[Dataset excerpts]
.....
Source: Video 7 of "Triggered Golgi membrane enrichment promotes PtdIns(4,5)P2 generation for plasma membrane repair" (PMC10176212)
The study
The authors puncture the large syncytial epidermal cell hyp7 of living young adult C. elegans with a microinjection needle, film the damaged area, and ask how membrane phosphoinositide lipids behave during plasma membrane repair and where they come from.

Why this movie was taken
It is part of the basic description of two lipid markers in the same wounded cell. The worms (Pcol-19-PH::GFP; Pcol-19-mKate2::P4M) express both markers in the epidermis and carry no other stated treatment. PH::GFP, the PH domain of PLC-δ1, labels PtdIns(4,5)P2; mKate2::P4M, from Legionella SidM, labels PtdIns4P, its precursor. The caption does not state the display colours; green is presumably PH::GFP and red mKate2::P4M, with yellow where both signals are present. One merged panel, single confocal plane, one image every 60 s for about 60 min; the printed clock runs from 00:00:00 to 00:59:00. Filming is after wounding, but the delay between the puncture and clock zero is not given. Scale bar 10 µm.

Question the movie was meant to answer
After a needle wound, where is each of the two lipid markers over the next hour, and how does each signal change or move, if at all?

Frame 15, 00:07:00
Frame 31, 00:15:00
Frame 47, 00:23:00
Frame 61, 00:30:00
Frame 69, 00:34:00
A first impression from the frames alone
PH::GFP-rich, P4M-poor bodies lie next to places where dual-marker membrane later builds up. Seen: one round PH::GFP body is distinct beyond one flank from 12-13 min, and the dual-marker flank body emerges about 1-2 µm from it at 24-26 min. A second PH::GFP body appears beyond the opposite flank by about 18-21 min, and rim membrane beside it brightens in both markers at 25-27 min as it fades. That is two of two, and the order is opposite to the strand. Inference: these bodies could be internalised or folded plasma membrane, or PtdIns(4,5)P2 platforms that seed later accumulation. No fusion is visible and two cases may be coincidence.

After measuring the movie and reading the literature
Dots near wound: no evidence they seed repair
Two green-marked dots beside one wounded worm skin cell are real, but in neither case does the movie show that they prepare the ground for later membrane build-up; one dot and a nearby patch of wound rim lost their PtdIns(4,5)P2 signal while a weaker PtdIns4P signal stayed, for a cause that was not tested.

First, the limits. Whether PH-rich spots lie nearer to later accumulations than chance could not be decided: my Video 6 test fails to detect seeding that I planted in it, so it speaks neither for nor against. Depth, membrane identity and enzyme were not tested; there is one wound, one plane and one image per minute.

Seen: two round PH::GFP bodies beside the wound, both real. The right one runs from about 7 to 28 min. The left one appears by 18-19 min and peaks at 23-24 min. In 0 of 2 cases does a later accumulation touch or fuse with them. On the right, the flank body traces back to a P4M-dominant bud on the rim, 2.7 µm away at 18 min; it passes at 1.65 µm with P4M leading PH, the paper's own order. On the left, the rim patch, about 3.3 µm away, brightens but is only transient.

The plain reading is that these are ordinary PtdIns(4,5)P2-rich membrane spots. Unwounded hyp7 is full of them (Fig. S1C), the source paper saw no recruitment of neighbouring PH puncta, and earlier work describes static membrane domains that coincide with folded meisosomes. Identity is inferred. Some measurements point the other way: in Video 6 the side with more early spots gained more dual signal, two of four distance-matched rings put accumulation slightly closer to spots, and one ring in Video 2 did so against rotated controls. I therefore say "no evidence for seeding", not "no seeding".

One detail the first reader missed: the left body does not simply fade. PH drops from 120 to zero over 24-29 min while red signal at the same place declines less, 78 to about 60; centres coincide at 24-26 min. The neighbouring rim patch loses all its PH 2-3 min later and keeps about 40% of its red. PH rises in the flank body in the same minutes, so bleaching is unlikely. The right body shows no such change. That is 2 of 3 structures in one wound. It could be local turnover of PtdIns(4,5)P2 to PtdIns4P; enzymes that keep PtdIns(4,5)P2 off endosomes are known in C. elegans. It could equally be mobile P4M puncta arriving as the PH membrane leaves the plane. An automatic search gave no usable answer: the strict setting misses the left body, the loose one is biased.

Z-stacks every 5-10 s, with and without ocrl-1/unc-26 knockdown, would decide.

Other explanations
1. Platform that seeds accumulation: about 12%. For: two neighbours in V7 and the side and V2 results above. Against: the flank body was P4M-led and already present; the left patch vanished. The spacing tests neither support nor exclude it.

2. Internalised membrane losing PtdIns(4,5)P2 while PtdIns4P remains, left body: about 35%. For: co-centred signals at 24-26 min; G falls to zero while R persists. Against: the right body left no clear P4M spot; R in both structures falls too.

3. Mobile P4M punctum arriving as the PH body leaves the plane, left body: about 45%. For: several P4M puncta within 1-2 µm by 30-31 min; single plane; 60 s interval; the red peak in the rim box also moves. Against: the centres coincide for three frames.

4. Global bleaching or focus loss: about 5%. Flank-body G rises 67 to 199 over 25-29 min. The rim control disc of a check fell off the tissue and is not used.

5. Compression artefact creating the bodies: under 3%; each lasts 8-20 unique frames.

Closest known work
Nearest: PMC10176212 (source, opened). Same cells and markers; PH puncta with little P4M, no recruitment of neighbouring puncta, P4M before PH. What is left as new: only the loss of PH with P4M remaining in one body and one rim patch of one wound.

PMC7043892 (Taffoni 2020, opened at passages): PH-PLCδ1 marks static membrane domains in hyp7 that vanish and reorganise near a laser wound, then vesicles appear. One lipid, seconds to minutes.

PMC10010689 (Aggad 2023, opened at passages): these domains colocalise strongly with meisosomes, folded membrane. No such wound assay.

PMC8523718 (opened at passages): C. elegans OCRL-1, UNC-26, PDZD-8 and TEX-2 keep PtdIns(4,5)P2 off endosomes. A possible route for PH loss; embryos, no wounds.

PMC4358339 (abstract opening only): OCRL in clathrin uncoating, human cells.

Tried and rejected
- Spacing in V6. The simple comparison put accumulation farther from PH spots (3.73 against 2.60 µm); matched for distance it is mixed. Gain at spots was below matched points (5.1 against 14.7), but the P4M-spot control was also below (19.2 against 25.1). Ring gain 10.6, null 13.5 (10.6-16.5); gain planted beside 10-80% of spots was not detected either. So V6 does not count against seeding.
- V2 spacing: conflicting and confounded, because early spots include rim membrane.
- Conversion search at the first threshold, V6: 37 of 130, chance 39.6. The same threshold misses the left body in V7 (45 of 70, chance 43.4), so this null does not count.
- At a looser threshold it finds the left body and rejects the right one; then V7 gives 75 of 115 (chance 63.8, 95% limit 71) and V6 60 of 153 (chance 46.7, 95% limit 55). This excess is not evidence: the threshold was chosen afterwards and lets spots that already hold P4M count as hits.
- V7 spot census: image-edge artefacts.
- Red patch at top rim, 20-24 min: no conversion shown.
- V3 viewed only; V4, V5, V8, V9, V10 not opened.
.....
- WHAT IS BEING ASKED: Lines after the one containing "Question the movie was meant to answer" are not part of the task. Output the entries exactly from their first line through that one.

- SOLUTION FOR THIS PROBLEM:
Source: Video 7 of "Triggered Golgi membrane enrichment promotes PtdIns(4,5)P2 generation for plasma membrane repair" (PMC10176212)
The study
The authors puncture the large syncytial epidermal cell hyp7 of living young adult C. elegans with a microinjection needle, film the damaged area, and ask how membrane phosphoinositide lipids behave during plasma membrane repair and where they come from.

Why this movie was taken
It is part of the basic description of two lipid markers in the same wounded cell. The worms (Pcol-19-PH::GFP; Pcol-19-mKate2::P4M) express both markers in the epidermis and carry no other stated treatment. PH::GFP, the PH domain of PLC-δ1, labels PtdIns(4,5)P2; mKate2::P4M, from Legionella SidM, labels PtdIns4P, its precursor. The caption does not state the display colours; green is presumably PH::GFP and red mKate2::P4M, with yellow where both signals are present. One merged panel, single confocal plane, one image every 60 s for about 60 min; the printed clock runs from 00:00:00 to 00:59:00. Filming is after wounding, but the delay between the puncture and clock zero is not given. Scale bar 10 µm.

Question the movie was meant to answer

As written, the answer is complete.